What is needed | Output exactly the lines below, starting with the line that has "The authors use" and going on through the line that has "Continued from: Frame 51, 00:16:40", both included, and no other lines.

The data |
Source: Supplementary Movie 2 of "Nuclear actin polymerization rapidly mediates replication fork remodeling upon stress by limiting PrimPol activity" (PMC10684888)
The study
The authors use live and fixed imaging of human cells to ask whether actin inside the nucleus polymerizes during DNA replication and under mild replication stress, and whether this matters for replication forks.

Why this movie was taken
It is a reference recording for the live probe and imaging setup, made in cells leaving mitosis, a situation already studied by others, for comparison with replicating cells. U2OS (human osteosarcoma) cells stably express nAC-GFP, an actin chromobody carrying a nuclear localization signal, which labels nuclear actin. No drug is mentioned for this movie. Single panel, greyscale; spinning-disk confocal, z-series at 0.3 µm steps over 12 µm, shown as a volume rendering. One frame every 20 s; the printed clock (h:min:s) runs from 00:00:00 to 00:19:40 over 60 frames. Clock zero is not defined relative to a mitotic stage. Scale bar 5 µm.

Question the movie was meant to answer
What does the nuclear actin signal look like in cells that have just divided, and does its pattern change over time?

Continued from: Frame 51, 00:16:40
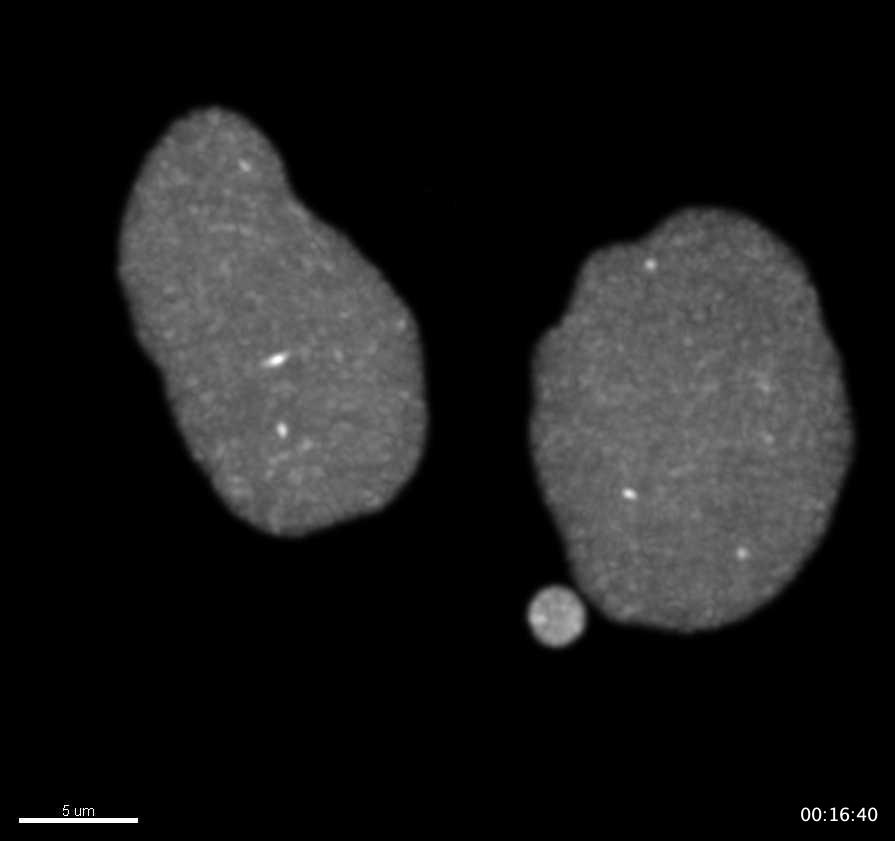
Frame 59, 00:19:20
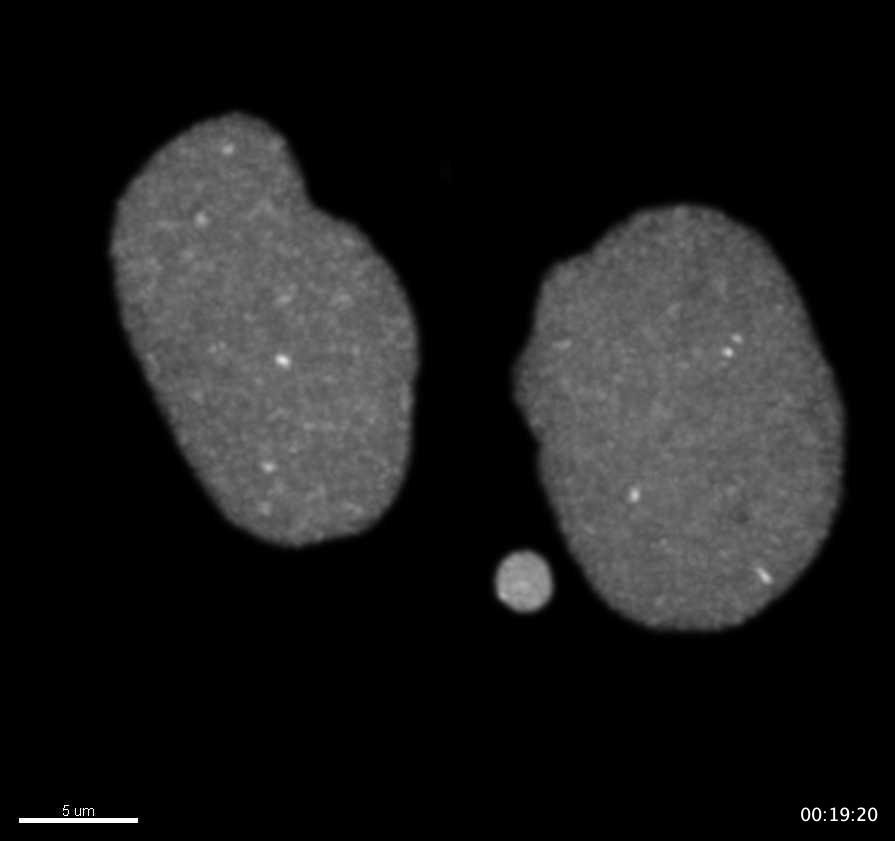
Nuclear actin stays in the sparse state it had settled into: a few durable assemblies over a pool that still changes within tens of seconds. Four survive the whole interval, two per nucleus, which supports stable bundles amid faster turnover. The left nucleus's central bundle swings between tilted rod and compact spot without disappearing. Its partner turns from upright to sideways and dims by 00:17:00, while their separation grows from about 3 to 4.5 µm, so the two are not rigidly linked. The right nucleus's lower outer bundle becomes a rod again and moves from about 2.3 to 1 µm from the nuclear edge, probably carried by local chromatin motion.

Assembly has not stopped: that nucleus loses its upper inner focus, while a pair of spots in its upper outer region is clear at 00:17:20, weak by 00:18:00, and then reappears as a pair or a single spot at nearly the same place. Repeated nucleation there, or filaments tilting in and out of view, could explain this.

The left nucleus widens again, by about 6%, while the right one turns slightly without growing. The probable micronucleus leaves its neighbour again and becomes nearly uniform by 00:19:00, with no renewed mesh.

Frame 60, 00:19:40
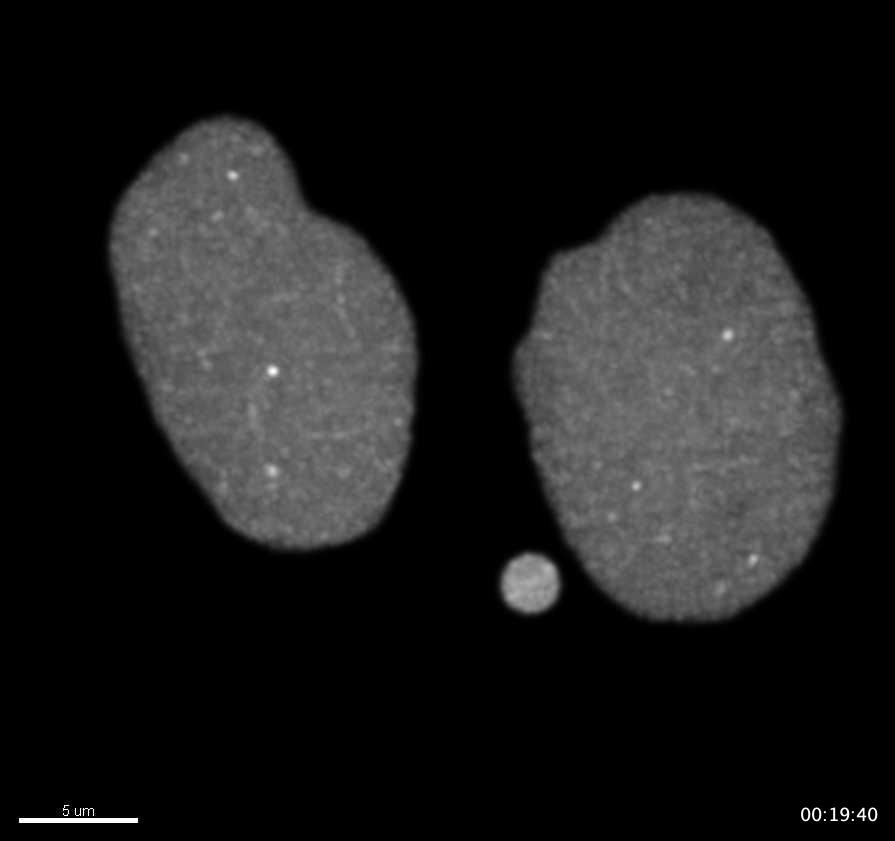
Nuclear actin ends the recording in its sparse state, with the durable bundles retained and the finer pool still changing. All four long-lived assemblies persist for these last 20 s. The left nucleus's central bundle and the right nucleus's lower outer rod both shrink to compact spots, as expected if they tip end-on again, though shortening is possible. The right nucleus and its inner bundle shift together by about 0.4 µm, and the lower outer bundle by about 0.9 µm in broadly the same direction, so the bundles are carried with the nuclear interior yet keep some local freedom.

The right nucleus's upper outer pair becomes one bright spot, by merging, loss of one member or alignment along the view. Faint lines appear in the left nucleus, including a beaded one near its inner edge, so weak assembly probably continues.

Across the movie, numerous rods and brief long filaments give way unevenly to a few bundles while both nuclei enlarge. This fits declining post-mitotic assembly. The haze falls by 10% or less, so bleaching alone is an unlikely cause, but the undefined mitotic stage and the single pair limit the reading.

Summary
These nuclei concentrate nAC-GFP behind import-competent envelopes and hold actin both as a diffuse pool and as polymer. At 00:00:00 short rods and foci are abundant, about twice as many in the right nucleus, and by 00:04:20 that excess has largely gone; the left nucleus's count only declines clearly after about 00:10:00. Fine filaments come and go within tens of seconds, including one of about 4 µm at 00:03:40 and one of about 6 µm at 00:07:20, with a burst around 00:10:00-00:10:40. Formin-driven assembly and cofilin-driven severing could explain this, but neither was tested here. Brighter assemblies, probably bundles, last for minutes, pivoting and drifting with the nuclear interior as the right nucleus turns clockwise before 00:09:40 and back after 00:12:00. From about 00:16:40 each nucleus keeps two prominent ones over a sparse, still-changing background.

Over the movie both nuclear outlines become about 9-13% longer and 27% wider, in uneven steps, and the right nucleus's inner notches become shallower. This fits early-G1 expansion, although flattening and rotation may contribute. The presumed midbody-flanking actin has nearly vanished by 00:14:00. The probable micronucleus shows a mesh and rim from 00:12:00 to 00:13:20. The image stamped 00:12:20 duplicates 00:10:00 and is left out of this account.

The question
Partly answered. The signal is a diffuse haze containing many rods about 1 µm long, compact foci and occasional longer filaments, and its pattern clearly changes. Detected structures fall from about 66 to 8 in the right nucleus and from 29 to 10 in the left, unevenly, with brief bursts between. The haze dims by only 3-10%, so bleaching is unlikely to explain most of the loss. In the paper's recording of a replicating nucleus with the same probe, bright short rods are not evident and nucleoli stand out instead, so abundant rods are not simply what the probe shows in any nucleus.

The movie therefore shows that the probe reports dynamic nuclear assemblies. It does not establish a post-mitotic programme: there is one pair, presumably sisters, with an undefined mitotic stage and no separate bleaching control. It also does not test actin's role in expansion, and 20 s sampling blurs assembly with rotation.

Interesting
First, the presumed sisters start with unequal polymer loads, then converge. They may differ in timing of envelope closure, actin import or nucleator activity. The difference is clear, its cause unknown. Imaging many pairs from anaphase with an import reporter would test this.

Second, a few bundles outlast the filaments around them. The right nucleus's lower outer one can be followed for about 15 minutes. Crosslinking or chromatin tethering could protect them, though the chromobody itself might stabilise them. I am fairly confident they persist, much less so why. FRAP, chromatin co-labelling, cofilin perturbation and phalloidin staining of probe-free cells would help.

Third, the probable micronucleus widens from about 2.1 to 2.5 µm, brightens by about three quarters until it exceeds the main nuclei, and transiently forms a mesh. It may keep importing and assemble actin independently, but actin around its envelope could contribute. Envelope rupture triggers formin-dependent nuclear actin in confined migrating cells (PMC12583611); here the body keeps its probe, so only a brief, small breach would fit. I am moderately confident in the growth and brightening, less in internal assembly. DNA, lamin and import markers, plus nuclear-targeted nonpolymerizable actin, would test it.

Task result |
The authors use live and fixed imaging of human cells to ask whether actin inside the nucleus polymerizes during DNA replication and under mild replication stress, and whether this matters for replication forks.

Why this movie was taken
It is a reference recording for the live probe and imaging setup, made in cells leaving mitosis, a situation already studied by others, for comparison with replicating cells. U2OS (human osteosarcoma) cells stably express nAC-GFP, an actin chromobody carrying a nuclear localization signal, which labels nuclear actin. No drug is mentioned for this movie. Single panel, greyscale; spinning-disk confocal, z-series at 0.3 µm steps over 12 µm, shown as a volume rendering. One frame every 20 s; the printed clock (h:min:s) runs from 00:00:00 to 00:19:40 over 60 frames. Clock zero is not defined relative to a mitotic stage. Scale bar 5 µm.

Question the movie was meant to answer
What does the nuclear actin signal look like in cells that have just divided, and does its pattern change over time?

Continued from: Frame 51, 00:16:40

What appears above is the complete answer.